Sheffold sat down beside her. “You wouldn’t listen,” he said. “There was no recrimination in his words, only an ineffable sadness. How do you like yourself? How high is the price now? Was it worth murder, Laurel?”

Laurel sat motionless.

“Bannerman was frightened,” Sheffold said. “He wouldn’t let Julian come near him. So he had to be decoyed. That’s the way it happened, wasn’t it?”

She nodded, but she couldn’t speak.

“Julian told him he would have you drive the car out there. Bannerman didn’t know you, but all Julian had to do was give a description. Bannerman would do the rest.”

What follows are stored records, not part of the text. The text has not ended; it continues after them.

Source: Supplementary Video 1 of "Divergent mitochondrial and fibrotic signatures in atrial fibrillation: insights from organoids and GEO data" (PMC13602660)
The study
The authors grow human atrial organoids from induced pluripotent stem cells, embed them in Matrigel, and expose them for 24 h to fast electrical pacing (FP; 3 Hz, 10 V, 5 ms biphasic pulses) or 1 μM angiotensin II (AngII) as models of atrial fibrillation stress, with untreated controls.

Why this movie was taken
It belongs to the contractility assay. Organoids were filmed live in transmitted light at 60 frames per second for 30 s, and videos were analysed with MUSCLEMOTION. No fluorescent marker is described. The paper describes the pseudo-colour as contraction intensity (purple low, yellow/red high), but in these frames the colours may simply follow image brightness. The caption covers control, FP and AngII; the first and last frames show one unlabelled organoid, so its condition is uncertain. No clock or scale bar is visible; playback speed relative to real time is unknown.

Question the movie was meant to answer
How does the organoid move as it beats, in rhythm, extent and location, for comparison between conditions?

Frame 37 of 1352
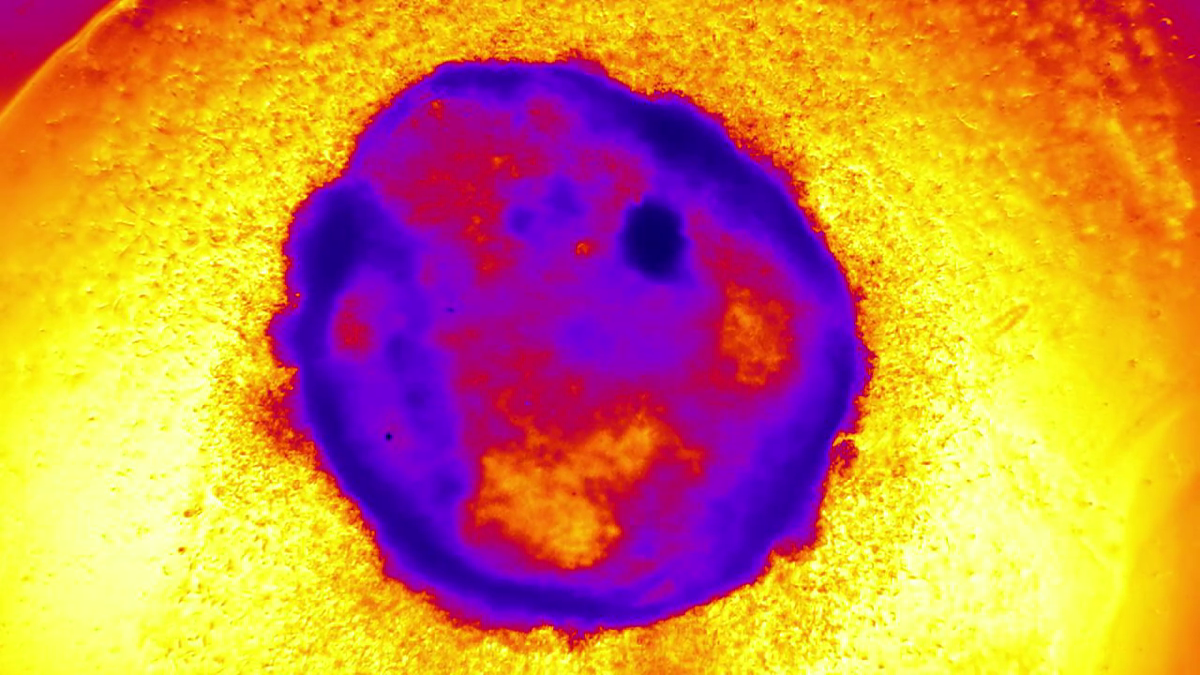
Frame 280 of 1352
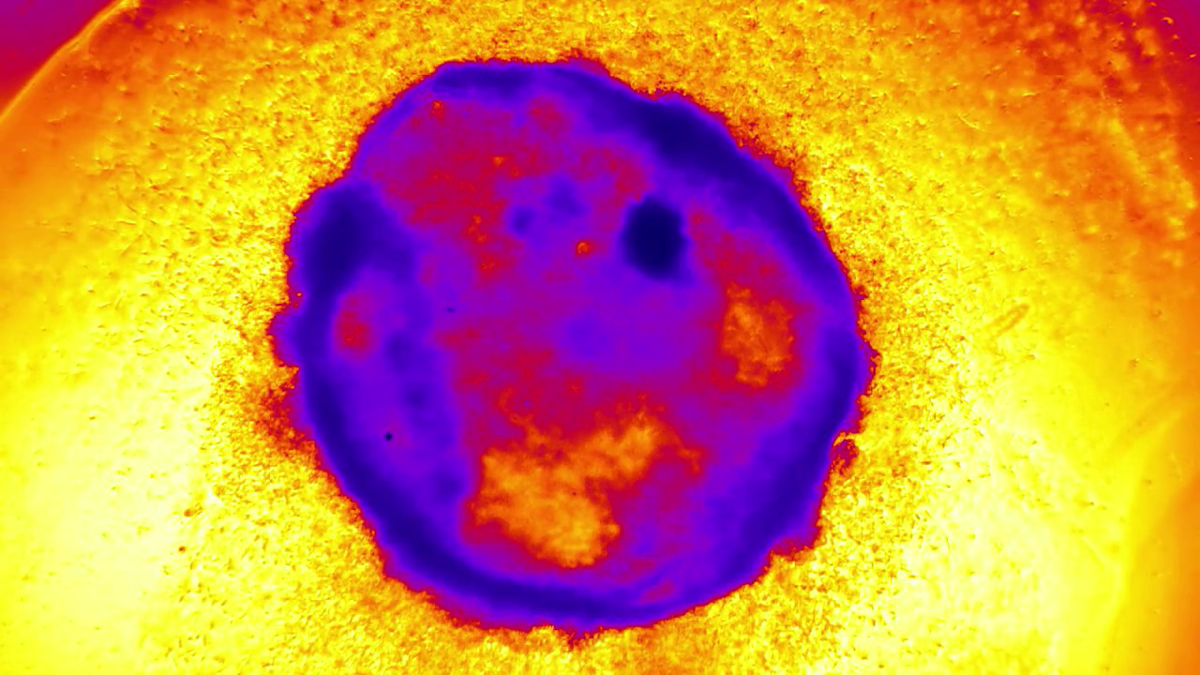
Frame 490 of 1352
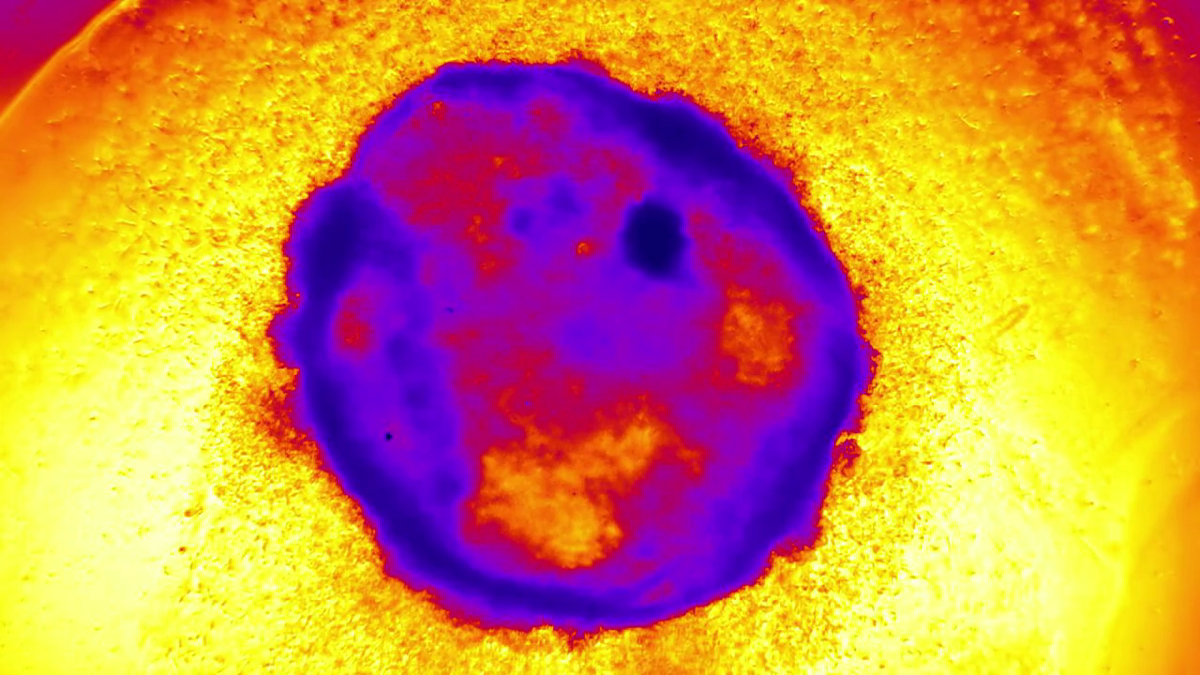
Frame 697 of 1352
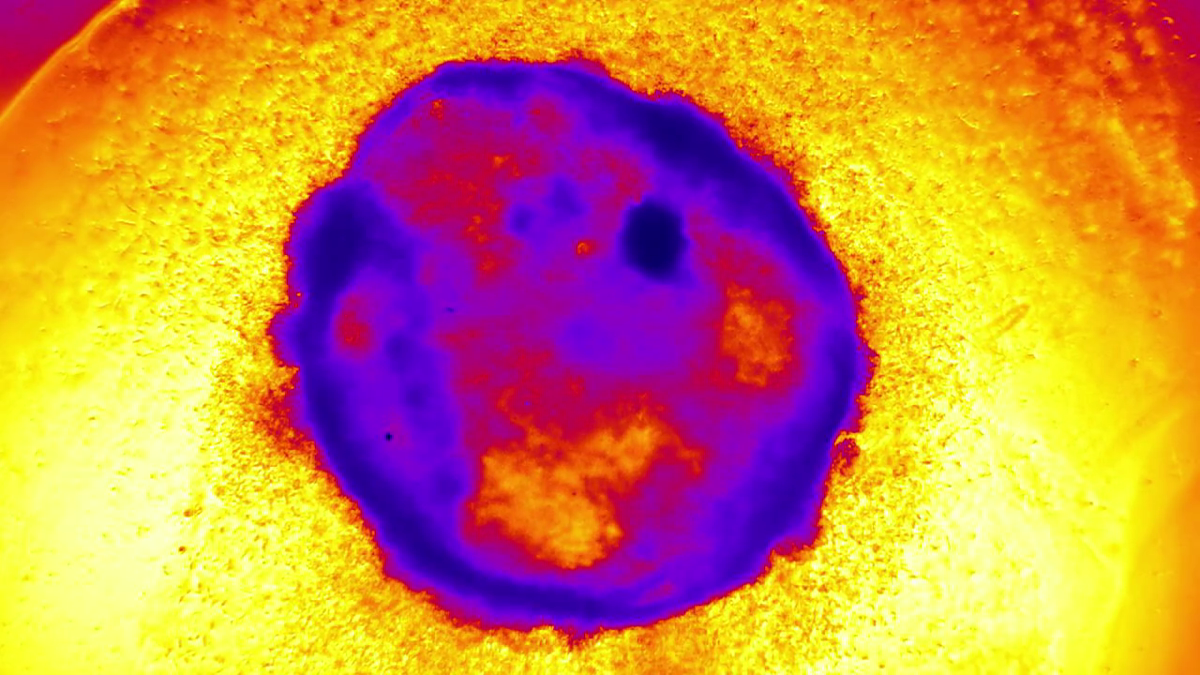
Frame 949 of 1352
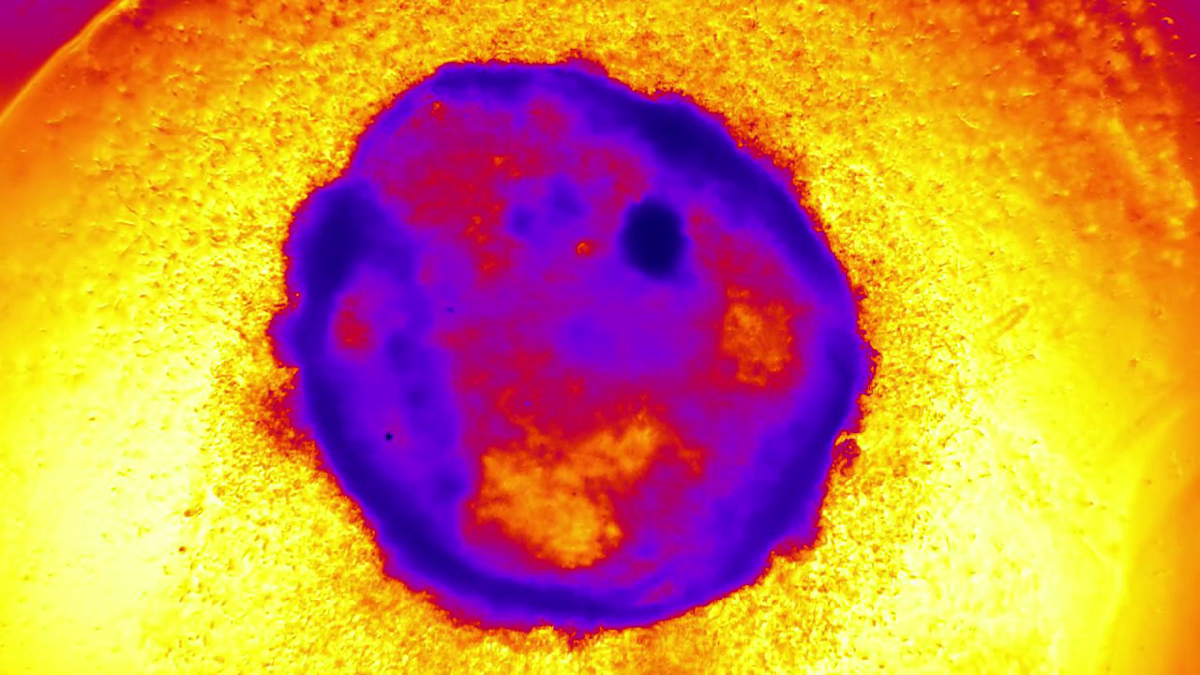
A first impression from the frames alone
Two groups with nearly equal rates seem to linger near alternation, then slip. Seen, with timing good only to about 3 frames: the opposite wall peaks about 9 frames after the upper-left wall near frame 244, then 16, 21 and 18 frames after it near 456, 661 and 913, then 30 frames after it near 1117, and together with it near 1327. If I count the cycles correctly, the lag barely changes from about frame 456 to 913, when the walls roughly alternate, and changes faster before and after. Known: weakly coupled oscillators can dwell near a preferred phase and then slip. Inference: these groups may not be fully isolated. A residual electrical link, or stretch sensed by the cells, could adjust their timing without locking them.

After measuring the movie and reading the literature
Two beating patches drift, stall, then drift again
In one lab-grown heart organoid, two patches of muscle with nearly equal beat rates drift through one cycle of relative timing and stall once, for about 11 beats near alternation, but a single stall cannot show that the patches influence each other.

What cannot be tested comes first. The claim that the two walls influence each other needs several slips past the same phase, or a blocker; the movie has one slip and neither is available. The source figure for this experiment could not be opened.

This organoid does not beat as one. A block-wise spectral map shows patches with different sharp rates: about 35.1 frames (upper-left wall), 35.6 (right wall), 42.2 (top), 26.5 (upper right), 24.1 (bottom) and 29.9 (lower centre). The finding concerns the two closest in rate, the upper-left and right walls.

The first reader's measurements hold: 6 of 6 lags agree within 3 frames, with split-half timing error of 0.1 and 0.4 frame. The phase difference advances about one cycle, forward until about frame 614, flat to slightly backward until about 965, then forward again. Both separate halves of the right wall show it; its outer-rim crop, which mixes rhythms, gave no usable beat series. A slip at constant speed within timing error is excluded.

Does the stall exceed independent jitter? Barely. Surrogates with shuffled intervals give p from 0.007 to 0.10, 0.02 after correction; surrogates keeping each wall's own drift give 0.02 to 0.28. Of 10 different-rate pairs in the movie only this one has any shuffled-interval p below 0.05; it is also the only near-equal pair. In a window chosen afterwards the two rates converge and then revert. Those results favour coupling.

Direct tests do not. Upper-left intervals ignore right-wall phase (p=0.99), right-wall intervals depend on upper-left phase only at p=0.10, and intervals do not covary (r=0.03). At matching right-wall phase the upper-left wall beat fast on two beats and slower on later ones. Simulated coupling of 0.04 cycle per beat would probably have shown; 0.02, the fitted value, would be detected a quarter of the time. One locked pair of sites is clearly recognised here, though it may be one patch.

Repeats: 0 of 1 testable movie. A near-equal pair in MOESM1 slips twice without excess stall; MOESM3's four patches are too sparse and irregular.

The paper text I read describes fragmented or irregular motion and reports amplitude and speed, without regional phase. Independent spheroids overtaking each other and synchronising mechanically are in print, as is intermittent synchrony through fibroblasts.

Conclusion: stall seen once, in one pair of one organoid; independent drifting clocks fit best (0.7); weak coupling open (0.2). All timing is in file frames; real speed is unknown.

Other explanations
1. Weak residual coupling, electrical or by stretch, with dwell and slip: about 0.2. FOR: the marginal statistics and convergence above; fitted slowest phase 0.64, coupling K=0.020 cycle/beat below detuning 0.036. AGAINST: no significant phase dependence, no repeat in MOESM1. Tests it needs and lacks: several slips past the same phase, and a gap-junction or stretch-channel block; neither can be run here. Power: K of 0.04 or more is disfavoured (2% chance of so small a fit, if the fitted phase is right), but K of 0.02 is detected only 23% of the time. 
2. Shared slow drift (temperature, medium): about 0.03. UL slows while R speeds up in the stall. 
3. Measurement crosstalk between regions: about 0.03. Two separate halves of R agree to 0.41 frame and both show the stall; the rim crop failed. 
4. Frozen frames: no sampled pair among those kept is identical; top and bottom patches keep their rates across the stall.

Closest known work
Nearest: PMC8313529 (opened, passages): pairs of hiPSC cardiac spheroids beat independently (0.86 and 1.54 Hz, phases overtaking) until a shared compressing surface synchronises them, probably by mechanics alone. Same: separate beating muscle masses overtaking in phase, with mechanical coupling as candidate. Differs: two spheroids, imposed compression, full synchrony. Left as new: only that two patches inside a single organoid drift past each other with one stall; any coupling is unproven. 
PMC3123623 (opened, passages): cardiomyocytes linked through fibroblasts lose synchrony for under 30 beats and regain it. Same: weakly linked heart cells. Differs: on-chip cells, real locking. 
PMC3973360 (opened, passages): noisy phase slips of Chlamydomonas flagella. Same: model. Differs: organism, mostly locked. 
Not opened, search listing only: PMC9541716 (stretch-channel blocker and beat variability), PMC8178324 (synchronised cluster intervals). 
Six title-and-abstract searches found no report of phase dwell between foci in one organoid; that is weak evidence of absence.

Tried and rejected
- Phase-dependence of intervals, 20 ordered pairs of five foci: 1 of 20 at p<0.05 (R on upper-right phase, p=0.02), as expected by chance. 
- Common drift: rejected, UL and R move oppositely. 
- R outer-rim crop: mixed rhythms, apparent spurious beat, not used. 
- Fits for the adjacent 38.9-frame focus and second 42-frame spot were unreliable (interval SD 6.3 and 4.2), so nearest-neighbour coupling is untested. 
- Positive control for locking: B-BR, slip -0.05 cycle over 56 beats, 0 of 1,000 surrogates as tight; these may be two views of one patch. Second candidate, MOESM1 R-C: constant lag of about 0.2 cycle apart from a disturbance near frame 400, where C seems to miss a beat and a false low peak was scored; its formal tightness test is not significant (p=0.09). 
- Earlier statement that UL beat fast then slowly at phase 0.50-0.67 was too broad: one of the three fast intervals (32.2) began at R phase 0.56, outside the slow beats' range; narrowed.

“Oh, Pete,” she sobbed. “It was terrible. He was like a madman. He tried to kiss me. I got away and ran. Then I heard the shot. I didn’t know where it came from — I still don’t. I went back to the car. He was dead. And there was no one around.”

“He was hiding in the turtle-back,” Sheffold told her.

“I ran down the road,” Laurel said. “I thought I’d lose my mind! I don’t remember how I got to the bus stop.”

She put a hand on his wrist. “Pete — you were right. The price is too high. I’ll go home now if it isn’t too late — with the police I mean.”

“It’s okay,” he said. “Julian didn’t mention you to me, so he’ll cover you.”

“I’ll have dreams,” she whispered. “The rest of my life. I’ll see him there, dead, and my lipstick on his face!”

“Go home, Laurel. You’ll be all right. And some day you’ll forget.”

She stood up quickly, then hesitated. “What about you, Pete?”

“I’ll have to stay till the bitter end.” He didn’t look at her. “I’m a material witness — against my best friend!”

“Thanks for all you’ve done. I always seem to be saying that, don’t I?” She bent suddenly and pressed her cheek against his hair. “Good-bye, Pete.”

Sheffold called, “Laurel.” The footsteps came back. “Where’s your home?”

“Agler, Illinois. It’s a nice little town. Pete, you’d like it.”

“Maybe I would,” he agreed. “One of these days I might come through.”

“I won’t be a blonde then,” she said, in a voice so low he could hardly hear it. “Maybe you won’t know me.”

He smiled at her. “Honey,” he said gently, “I’ll always know you.”